▸ **Your objective**
Select the lines below containing the word "proteins".

▸ **Supplied data**
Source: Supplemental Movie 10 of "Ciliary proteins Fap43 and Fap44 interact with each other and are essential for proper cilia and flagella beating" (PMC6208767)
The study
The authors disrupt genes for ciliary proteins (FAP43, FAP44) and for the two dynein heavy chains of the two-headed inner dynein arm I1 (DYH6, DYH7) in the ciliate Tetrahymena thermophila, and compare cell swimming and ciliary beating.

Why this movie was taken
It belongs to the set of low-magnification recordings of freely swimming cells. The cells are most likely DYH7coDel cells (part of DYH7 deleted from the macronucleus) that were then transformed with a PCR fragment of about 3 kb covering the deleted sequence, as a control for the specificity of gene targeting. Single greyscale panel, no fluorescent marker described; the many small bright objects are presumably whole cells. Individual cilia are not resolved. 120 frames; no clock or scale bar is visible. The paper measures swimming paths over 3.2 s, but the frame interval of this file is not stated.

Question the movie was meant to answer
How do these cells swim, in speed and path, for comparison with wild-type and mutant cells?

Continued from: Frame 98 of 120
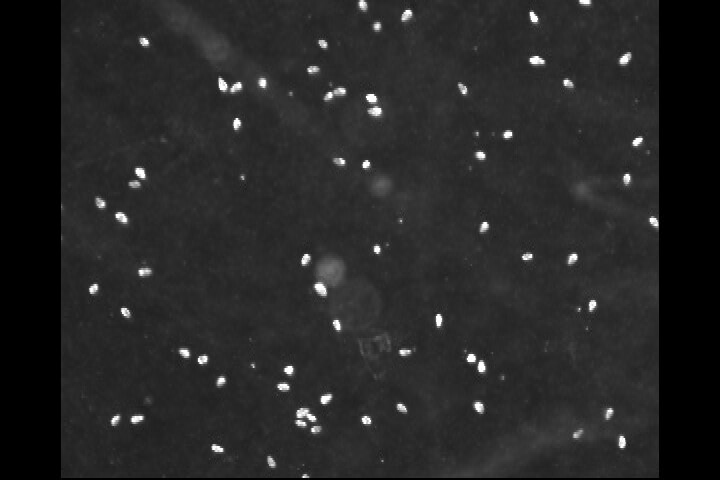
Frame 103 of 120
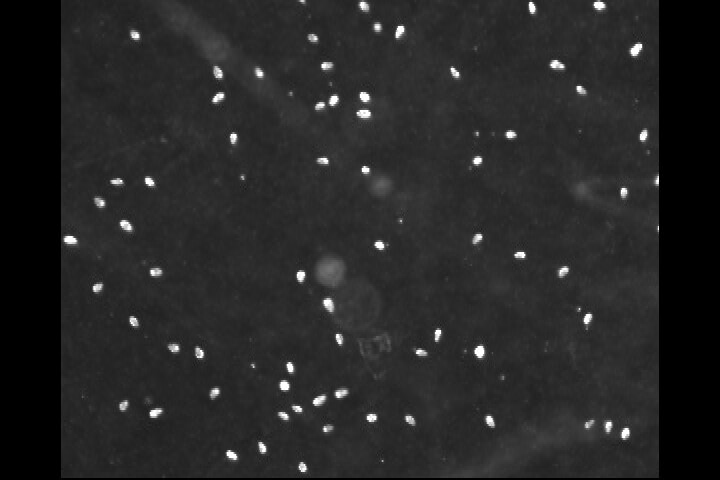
Most cells keep beating forward, and the lower-centre crowd disperses as independent swimmers would. Its overlapping members separate within about three frames into a loose oblique row, two continuing toward the upper left and one toward the upper right, while the cell below drifts right. None clearly backs up, so chance crossing remains the best explanation. At upper left, one neighbour swims up and the other down, and a close pair at left also separates in opposite directions.

Above centre, the fast leftward swimmer fares differently. It runs end-on into the cell it had caught, which swims on, while the fast cell loses most of its speed, rounds up and stalls. Because the two outlines stay distinguishable at the end of contact, this is a good candidate for a collision that triggered avoidance, though tipping in depth is possible.

Just below centre, the cell that had shrunk to a round outline lengthens into a horizontal oval with little travel, supporting the idea that it had tipped end-on.

Lower right of centre, two cells converge and become one compact, brighter outline, probably stacked in depth. The top-edge pair scarcely moves while a neighbour swims down past it, again setting those two apart from the motile majority.

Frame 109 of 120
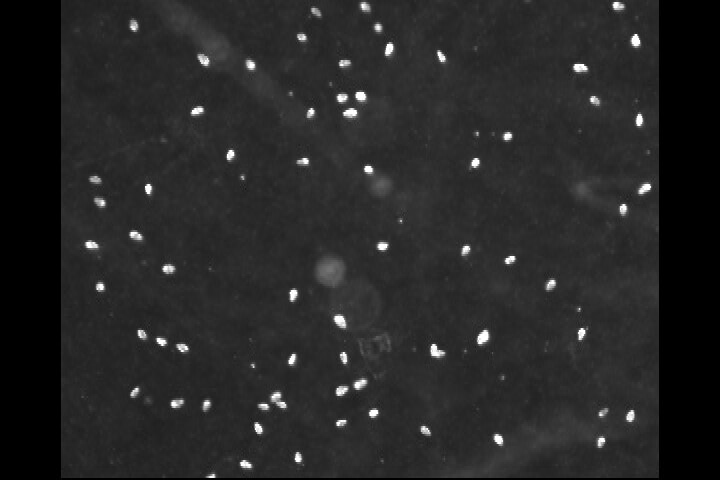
Most cells keep beating forward, and some neighbours now travel in step. In the lower centre, two cells, one ahead of the other, each cover about one and a half body lengths toward the upper right with their spacing almost unchanged. Similar thrust and path angle would explain this, without any physical link.

Above centre, the once-fast swimmer that stalled after running into a cell drifts back to the right by less than a body length, still rounded, while the cell it met continues away. Losing its speed and turning back after contact fits an avoiding reaction.

The bright outline at lower right of centre does not come apart: it drifts up about a body length and lengthens into one oblique oval. If it holds two cells, they now share a heading, so a quick crossing in depth looks less likely; lasting attachment, or one large cell remaining after the other left the focal depth, is possible.

Just left of it, two cells converge at nearly right angles and join into an L, with no reversal yet. At lower right, a row of three disperses in separate directions.

Just below centre, one cell still changes outline without travelling. The top-edge pair remains stationary.

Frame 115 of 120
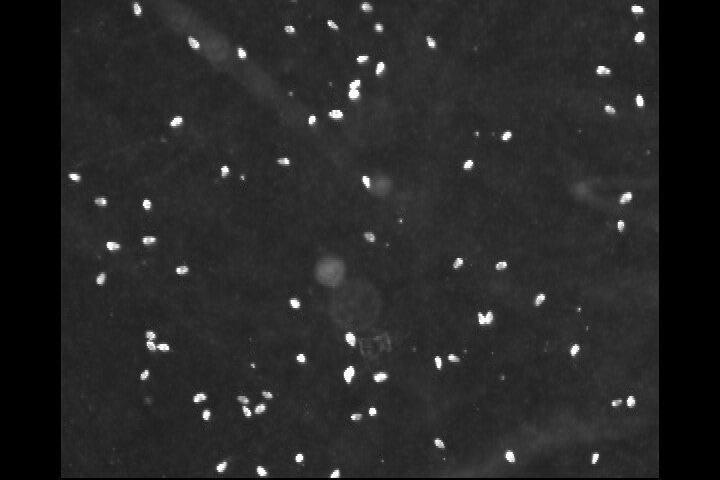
The cells keep beating forward, and the bright outline at lower right of centre now resolves into two. After drifting up just over a body length, it opens into a V, ruling out one large cell. The two share a heading and stay in contact, so loose attachment or parallel swimming is likelier than a quick crossing; mating or late division cannot be excluded.

The L-shaped pair beside it separates within about three frames without clear backing up. In the lower centre, the cells swimming in step diverge: the front one continues right, while the rear one turns upward and merges with an oncoming cell. This confirms that they were not linked.

Near the top centre, two cells meet, and their joined outline swings upright; they may be passing or turning after contact.

Just below centre, the cell that had been turning in place now advances about a body length and dims, probably swimming partly in depth. Its earlier lack of progress was therefore not paralysis. The top-edge pair remains stationary.

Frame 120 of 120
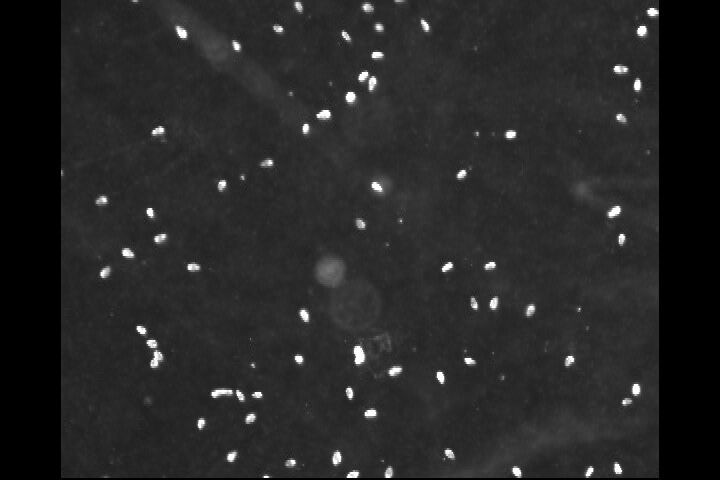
Most cells keep beating forward to the end, and the bright pair at lower right of centre finally comes apart. Its members stay nearly upright as they move up about a body length, diverging slightly until a clear gap opens between them. Loose side-by-side swimming therefore fits better than the mating, division or lasting attachment left open before.

The pair near top centre also parts, one cell up and one down. In the lower centre, one merged cell leaves downward while its partner moves up and overlaps a cell coming down. At lower left, two cells meet end to end, outcome unseen. The dimmer cell just below centre advances another body length, confirming it is motile, while the top-edge pair stays put.

Over the movie, most cells swim steadily at similar speeds with a slow minority, and about a dozen isolated cells stop, slip back and turn. That shows working cilia that can probably also reverse, but judging whether I1 is restored needs calibrated speeds and comparison with wild-type and DYH7-deleted cells.

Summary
Each Tetrahymena swims by beating hundreds of cilia. In each cilium, outer dynein arms supply much of the power, while inner arms, including I1, shape the bend. Times are frame numbers, because no clock is visible. From frame 1 to 9, a typical cell advanced one and a half body lengths along its long axis, and neighbours took different directions, so their own cilia drove them, not flow. Most cells kept this gait to frame 120 on straight or gently curved paths, but about a dozen isolated cells stopped, slipped back and left on a new heading (for example frames 9–19, 24–37, 56–63 and 75–87). This fits the avoiding reaction of ciliates. Contacts were usually brief: the first cluster dispersed by frame 9, and neighbours passed without merging around frame 92. A few were followed by a stall and a turn (frames 9–24, 37–56 and 98–109). One left-edge doublet stayed joined from about frame 37 to 75, then separated by frame 81. The two cells at the top edge stay there throughout; one is almost fixed, while the other turns and slides partly out of the field before returning. An upper-left cell that long turned in place swam off around frames 87–92.

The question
The movie answers this partly. Across 116 cell tracks of at least 20 frames, the median speed is about 0.21 body length per frame; the middle half lie between 0.18 and 0.24, the fastest reaches 0.32, and about a tenth move at 0.1 or less. Most paths are nearly straight, broken by occasional sharp turns. Tracks weave sideways by about a tenth of a body length, roughly every 10–14 frames; the rhythm is weak but could be helical swimming, whose handedness is not resolved. Three companion recordings, whose strains are not identified here, give about 0.10 (looping tracks), 0.23 (similar stop-and-turn events) and 0.31 (mostly straight tracks) body length per frame, a fair comparison only if their frame intervals are equal. In other work wild-type cells swam about 1.2 mm in 3 s [PMC9776847], but without a frame interval or scale I cannot place these cells against that. The movie shows working cilia but cannot show whether I1 was restored; even the strain is inferred.

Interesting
1. Isolated cells back up and turn. At frames 60–63 one slides back almost half a body length with its axis unchanged, then pivots. In Paramecium an avoiding reaction is a stop, a backward swim and a three-dimensional turn, and it can be spontaneous [PMC10206458]. I am fairly confident of the behaviour here, less of its trigger; tipping at a chamber surface could mimic some cases. Whether I1 is needed for such reversals would be a sharp test: count turns in wild-type, DYH7-deleted and rescued cells, with and without a depolarizing stimulus.

2. Most close encounters cause no visible avoidance, yet a few do seem to (frames 9–24, 37–56, 98–109). In Paramecium only about 10% of contacts with pillars trigger it, and fewer than 5% of collisions between cells [PMC10206458], so a low rate need not mean a defect. Some cells also pass at different depths. Recording in a shallower chamber with controlled frontal touch, alongside wild type, would separate these.

3. Neighbours swim at different speeds. One cell overtakes another while both lie lengthwise (frames 69–87). Unequal gene copy number after macronuclear transformation could contribute, as could cell age or path angle. I am fairly sure of the difference, unsure of the cause. Three-dimensional tracking of clonal lines, followed by DYH7 copy-number measurement, would test it.

▸ **Answer to this task**
Source: Supplemental Movie 10 of "Ciliary proteins Fap43 and Fap44 interact with each other and are essential for proper cilia and flagella beating" (PMC6208767)
The authors disrupt genes for ciliary proteins (FAP43, FAP44) and for the two dynein heavy chains of the two-headed inner dynein arm I1 (DYH6, DYH7) in the ciliate Tetrahymena thermophila, and compare cell swimming and ciliary beating.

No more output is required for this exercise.